只见小翠儿慌里慌张跑进内室:三爷,不好了!老太太打发人来叫你快去!
老爷,太太,二老爷,二太太,琏二爷,东府珍大爷都在荣庆堂上等着你呢!
贾琮立时想起昨夜贾赦对他说过的话,只是没有想到贾赦居然发作的这么快。
冯妈妈,你帮我一个忙。贾琮附在冯妈妈耳边轻轻说了一句话。
冯妈妈噗嗤一笑,依着贾琮的话给他巴掌小脸上重重涂了一层粉,让小翠儿跟着去荣庆堂。
东院虽然新开了临街的黑油大门,从花园里还是有角门与荣禧堂荣庆堂等处相通。
贾琮柱了根拐杖,扶着小翠儿才缓缓走进荣庆堂院门,抬眼便见院中喧闹非常。
黑压压跪满一地人。
昨日勒索徐能跟小翠儿银子的几个门上小厮,齐刷刷被绑在条凳上打板子,口中不住哀嚎。
见贾琮扶着小翠儿进来,连声大喊:三爷,三爷,饶命!
贾琮暗自冷笑,缓步而行,对几个小厮的哀嚎充耳不闻。
他才不会去多管闲事。
这还是贾赦发作的快,不然他也不会轻易饶过这几个不知死活的家伙。
他可不是原来那乌眉皂眼的小透明,由得人蹬鼻子上脸作践。
见贾琮带着小翠儿摇摇晃晃走来,几个才留头的小丫鬟连忙争相上来打帘子。
三爷来了,老太太太太老爷们正等着你呢。
贾琮微觉诧异,低头暗自思忖。
自家那便宜老子究竟在正堂里做了什么惊人之举,能让这些原本见他如无物的丫鬟如此殷勤?

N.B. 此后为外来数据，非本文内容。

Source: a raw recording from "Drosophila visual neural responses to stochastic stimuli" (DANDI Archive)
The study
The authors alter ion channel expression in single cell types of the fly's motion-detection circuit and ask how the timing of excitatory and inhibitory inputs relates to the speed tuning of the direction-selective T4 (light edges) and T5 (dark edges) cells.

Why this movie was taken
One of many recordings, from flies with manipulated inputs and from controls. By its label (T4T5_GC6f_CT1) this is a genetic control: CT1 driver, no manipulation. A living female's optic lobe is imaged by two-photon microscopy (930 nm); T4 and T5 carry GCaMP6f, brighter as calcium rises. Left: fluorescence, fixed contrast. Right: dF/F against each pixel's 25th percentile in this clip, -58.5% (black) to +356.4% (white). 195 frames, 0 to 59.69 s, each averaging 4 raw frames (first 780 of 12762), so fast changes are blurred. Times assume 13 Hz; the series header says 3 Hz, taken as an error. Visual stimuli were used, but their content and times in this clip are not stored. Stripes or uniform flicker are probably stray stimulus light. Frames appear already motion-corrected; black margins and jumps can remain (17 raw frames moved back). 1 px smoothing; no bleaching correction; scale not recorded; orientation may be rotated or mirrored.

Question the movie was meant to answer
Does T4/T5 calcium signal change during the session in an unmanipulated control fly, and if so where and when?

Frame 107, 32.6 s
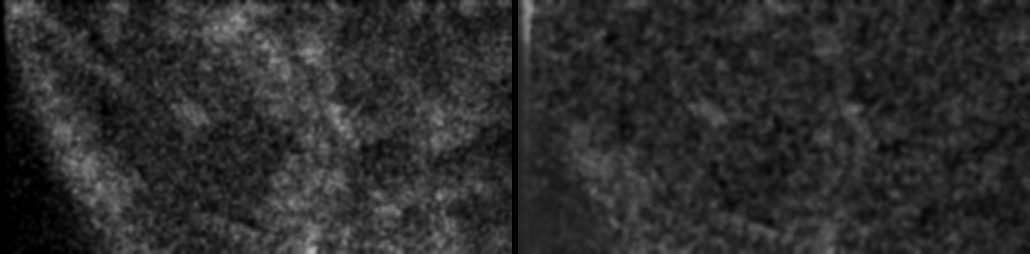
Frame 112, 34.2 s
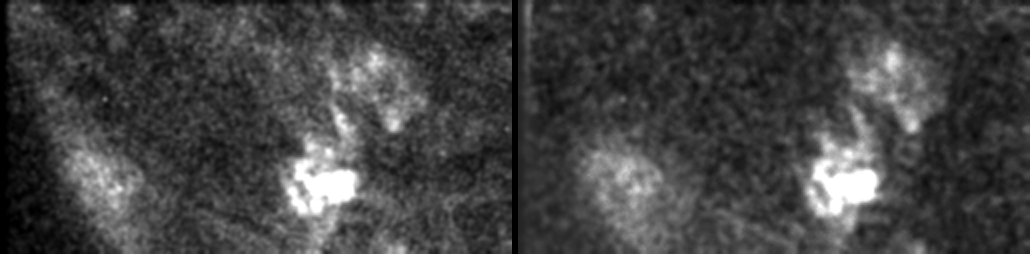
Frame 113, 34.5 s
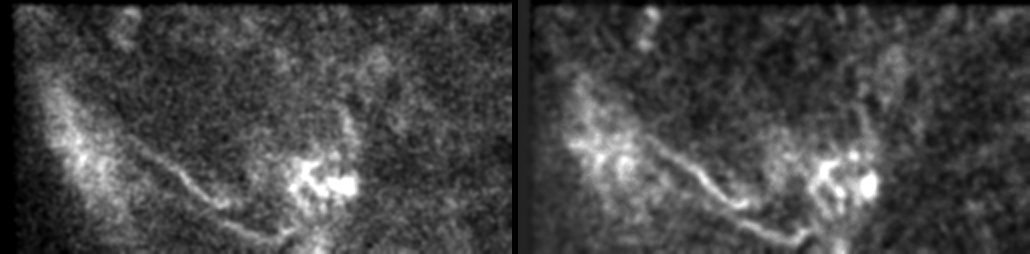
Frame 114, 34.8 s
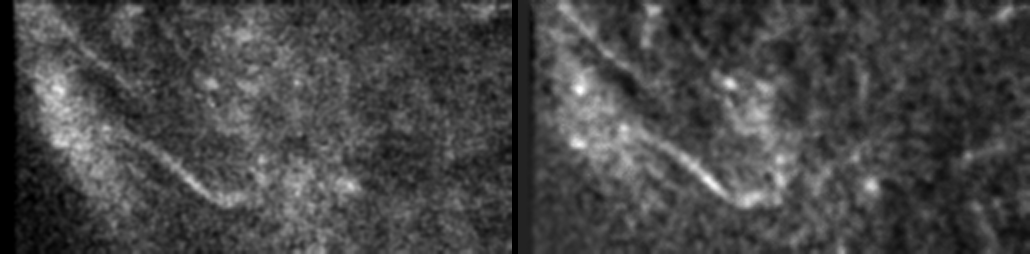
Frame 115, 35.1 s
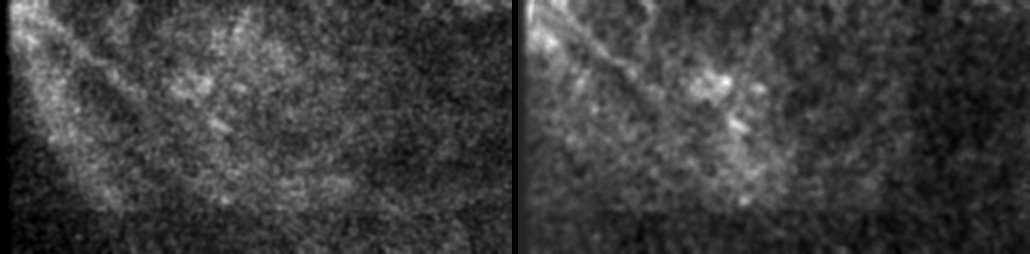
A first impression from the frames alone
T4/T5 sites light weakly 1 to 1.5 s before the light rises, about 24.6 s apart. Seen: at 32.0-32.6 s the lower edge band and a spot between the bands rise weakly together, with short streaks near the oblique band. The spot lies almost where the 11.7 s cluster was. At 56.6-56.9 s nearly the same edge-band stretch, which is also the one strongly active at 34.2 s, glows again. Stray light starts to climb only at about 33.5 and 58 s, so the lead is similar both times and the two signals are spaced like the light rises. Only a thin strand stands out at the equivalent time before the first rise (7.7-8.0 s). Inference: a luminance-balanced stimulus phase (for example a moving pattern) may precede the light edge and drive these cells without changing total stray light. Spontaneous activity in the same connected cells, or a small focal shift, is the alternative.

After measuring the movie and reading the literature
Motion cells respond before stray light climbs steeply
In three of six flies, weak calcium signals in the fly's motion-sensing cells start in the same movie frame, about a second before stray stimulus light climbs steeply, so something in the display most likely drove them; a light edge just entering the screen is the likeliest cause but was not tested.

T4 and T5 cells report moving edges, T4 light and T5 dark. The first reader saw weak local glows about a second before stray light climbed, and suggested a hidden, luminance-balanced stimulus phase.

What cannot be tested comes first: the stimulus log, receptive fields and later cycles are not available, so the cause remains inferred. One argument that I had relied on failed: rises are not consistently shorter than falls, so durations do not show that a light edge starts early.

The glows are real at 2 of 3 rises. After local background subtraction the lower edge band reaches z 5.4 before the second rise and 7.7 before the third, against a quiet maximum of 1.9, while the upper band stays flat. Before the first rise it reaches only 2.4. The spot between the bands glows before the second rise but not clearly before the third. Streak sites also light at 54.2-54.8 s, so part of the listed activity is not tied to the rise. Alignment shifts do not explain the onset.

The signal is most likely stimulus-locked. Sustained local activity begins in frames 106 and 185 in this fly, and in exactly these frames in 2 of 5 other flies, one of the same genotype and one with Mi4 RNAi. The other 3 start later, nearer the light climb. A pooled shift test over four other flies gives p = 0.002 before the third rise, but 0.08 before the second and 0.03 before the first; the frame match is stronger evidence than the pooled test.

The responding site prefers light: it answers both light rises and neither fall in this fly and in rec_15983244, as T4 should. The main wave then runs down the band at 12-13 s and up it at 33.8-35.4 s, like light edges of opposite direction.

The likeliest trigger, about 60%, is the light edge appearing where the fly sees it but the objective hardly does. A faint early foot in the dark corner, 42 to 51 and 41 to 49 units, fits this but could be scattered fluorescence; in cell-poor regions of two other flies clear light comes only at 33.2 s. A separate balanced pattern stays possible, about 25%. Against simple edge passage, the early signal sits where the main wave arrives almost 2 s later.

Four-frame averaging cannot create a four-frame lead. The source paper could not be opened. The nearest work opened uses the same kind of edges to find T4/T5 terminals, and T4 is known to respond to local light pulses. What is left is a caution about using stray light as a stimulus clock.

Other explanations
1. A separate, luminance-balanced stimulus phase before the edge (first reader): about 25%. For: exact frame-locking in 3 flies while clear light is still absent in cell-poor regions. Against: no evidence of such a pattern; the weak foot already allows an edge; the site prefers light rises.
2. Spontaneous activity: about 10%. For: this fly does fire outside the window (frames 3, 178-179); pooled circular-shift test over 4 other flies is only p = 0.08 before the second rise and 0.03 before the first. Against: p = 0.002 before the third, identical onset frames in 3 flies.
3. Focus or lateral shift: about 3%. Against: upper edge band flat, shifts constant.
4. Stray light itself: about 2%. Against: focal, survives local background subtraction.

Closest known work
PMC13211874 (opened at passages) is nearest: T4/T5 recordings always start with ON and OFF edges in four directions at 20 deg/s, used to pick T4 and T5 terminals. Same: cells and probable stimulus kind. Differs: other laboratory and screen; nothing on edge entry or stray-light timing in the passages read.
PMC5582866 (opened at passages): T4 is ON- and T5 OFF-selective, direction selectivity about 0.8, and both respond to local light pulses. Same: an appearing light can drive T4. Differs: no wide-edge entry.
Left as new: only the timing detail that calcium leads steep stray light by 1.2-1.5 s in 3 of 6 flies, which is of technical interest. PMC8371135, PMC7069908 and PMC7515906 were seen in searches, not opened.

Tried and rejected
Rise/fall duration argument for an early edge start: rejected by a check. Hinge fits to the dark corner (8.3, 33.2, 57.2 s) favour the steep climb, so threshold crossings and foot means are given too. Tile counts in a check were not stray-subtracted; replaced by a check. Dark-pixel background rejected as a light clock in rec_15983244 and rec_15983043 (diffuse fluorescence). In cell-poor regions clear light (over 6%) starts at 33.2 s in rec_15982587 and rec_15983107, so I do not claim that light and calcium start together.
PROCESSING: averaging 4 raw frames blurs by 0.31 s and cannot make a lead of about four frames, but limits synchrony to one frame. I used the fluorescence panel, so the dF/F baseline is not involved. Moved frames and black margins were cropped or masked. The excerpt (780 of 12762 raw frames) holds only 3 rises, the third incomplete, so repeat counts are low.

一边想,一边走进正堂,却扶着小翠儿悄悄站在屏风后倾听端详,暂不入内。
荣庆堂里。
贾母听见院中打人杀狗,喧闹到不堪的境地,气得脸色铁青。
老大,你要打人也好,骂人也好,自回你东院去打去罚,绑来我这闹些什么?
贾赦负手身后,冷然而笑。
东院门上一班六个小厮,两个是赖大的侄子,两个是戴良的兄弟,还有两个是周瑞的亲戚。
我那东院庙小,供不起这几尊大菩萨,可不是只能带来荣庆堂给老太太弟弟弟妹亲眼看看这些好规矩的奴才!
贾母被贾赦一句话堵得差点倒仰:老大,你这是什么意思?
是在怪我老婆子多管闲事?不该派人去东院?
还是怪你弟妹当家手里使出来撒野的奴才?
你也不想想,邢氏那性子可是能主持中馈的人?
堂中气氛霎时凝滞。
被点名的邢氏更是脸色通红,无地自容,垂头一言不发,。